The controller amplification P_{clc} is therefore described as the ratio between input signal and output signal:

P_{clc} = \frac{act_{clc}}{\Delta v}

The controller amplification P_{clc} therefore expresses how many percent of accelerator or brake pedal position are generated by 1 m/s velocity error. P_{clc} is currently a constant with a value of 0.5 s/m, which was empirically determined in the Ph.D. thesis of Marcus Mai, Dresden University of Technology. A dead zone of \pm 0.3 \frac{m}{s} for \Delta v is also implemented within the controller, which has to be exceeded for the controller even doing anything.

As Fig. 52 illustrates, the calculation of \Delta v is done by subtracting the actual velocity v_{act} of the vehicle from the desired velocity v_{set} by the driver behaviour model, which is the desired acceleration a_{set} integrated over time:

\Delta v = v_{set} - v_{act}

As openPASS is a time discrete simulation platform, integration of values over time must also be done in incremental steps.
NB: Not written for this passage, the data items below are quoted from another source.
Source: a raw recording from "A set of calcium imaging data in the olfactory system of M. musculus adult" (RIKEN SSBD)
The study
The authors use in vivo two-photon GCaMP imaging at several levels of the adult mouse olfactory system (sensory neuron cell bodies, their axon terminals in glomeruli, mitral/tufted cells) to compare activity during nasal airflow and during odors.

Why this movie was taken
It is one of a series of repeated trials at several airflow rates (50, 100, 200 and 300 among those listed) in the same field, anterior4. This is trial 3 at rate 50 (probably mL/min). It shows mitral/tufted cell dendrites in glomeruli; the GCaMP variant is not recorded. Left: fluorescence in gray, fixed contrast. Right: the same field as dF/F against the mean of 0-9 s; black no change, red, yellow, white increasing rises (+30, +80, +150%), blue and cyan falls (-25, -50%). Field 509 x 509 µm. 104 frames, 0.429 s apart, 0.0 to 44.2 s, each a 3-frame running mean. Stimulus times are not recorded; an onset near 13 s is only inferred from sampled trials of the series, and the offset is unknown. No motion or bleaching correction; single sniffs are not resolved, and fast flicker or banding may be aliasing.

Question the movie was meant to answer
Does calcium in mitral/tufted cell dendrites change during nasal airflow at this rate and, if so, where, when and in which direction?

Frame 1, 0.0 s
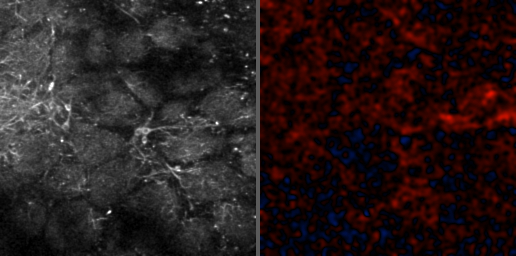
Mitral and tufted cells are the olfactory bulb's output neurons. Each mitral cell and most tufted cells send an apical dendrite into one glomerulus, where it branches into a tuft (PMC7485133). Sensory axons sharing a receptor type converge there and release glutamate, depolarizing the tuft and letting calcium in, which GCaMP reports. Periglomerular and short-axon cells, largely unlabelled here, restrain both the axon terminals and the tufts, so a glomerulus can be driven up or pushed below its resting level. Other work reports that sensory neurons in the rodent nose also respond to mechanical force (PMC12506969), so airflow alone may engage this circuit; the trial tests that at a low rate.

The tufts form rounded, textured patches of neuropil, roughly 70-100 µm across, separated by darker gaps. Near the center, two touching cell bodies with dark nuclei lie between glomeruli and extend processes into their surroundings, probably a pair of superficial tufted cells. A smaller body sits about 20 µm below them.

The network shows no organized activity yet. Most of the field lies a few percent above its baseline mean, but other trials in this field begin with the same brief excess, so it is probably the recording settling. A stronger elevation, about 10%, runs along dendrites and glomerular borders beside the pair; spontaneous or breathing-linked activity could add it, although slight tissue movement could mimic it along such sharp edges. Nothing yet indicates an airflow response.

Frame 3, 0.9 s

In relation to v_{set}, this means which value the velocity in the current time step i should have, if a_{set} from the last time step i - 1 would have been applied properly to the actual velocity v_{act} in this last time step, considering the step size dt:

v_{set,i} = a_{set,i-1} \cdot dt + v_{act,i-1}

The calculations above are done in the function ClosedLoopController of the sub-module ALongitudinalDataProvider. It is applied to the open-loop controller in the function ControllerPedalPosition of AlgorithmLongitudinalDriver.

Application of the pedal change time

The application of the pedal change time is done by the function RegardPedalChange, which calls further sub-functions. It checks, if a sign change in the controller output act occurs and counter checks it towards already ongoing pedal changes. If a pedal change have to be applied, a pedal change time is sampled from a lognormal distribution, which is defined by a minimum value, a mean value and a standard distribution. These parameters are received from the module ParametersAgent. The sampling of a new value from this distribution is done for each pedal change to consider intra-individual differences of the driver. Over the next time steps, the time since the beginning of the pedal change is summed up, until the pedal change time is met. In this time frame, no actuation of any pedal is possible and the output values p_{a} and p_{b} are set to zero. After the completion of the pedal change, the actuations from the controllers are further processed and split up into the output signals.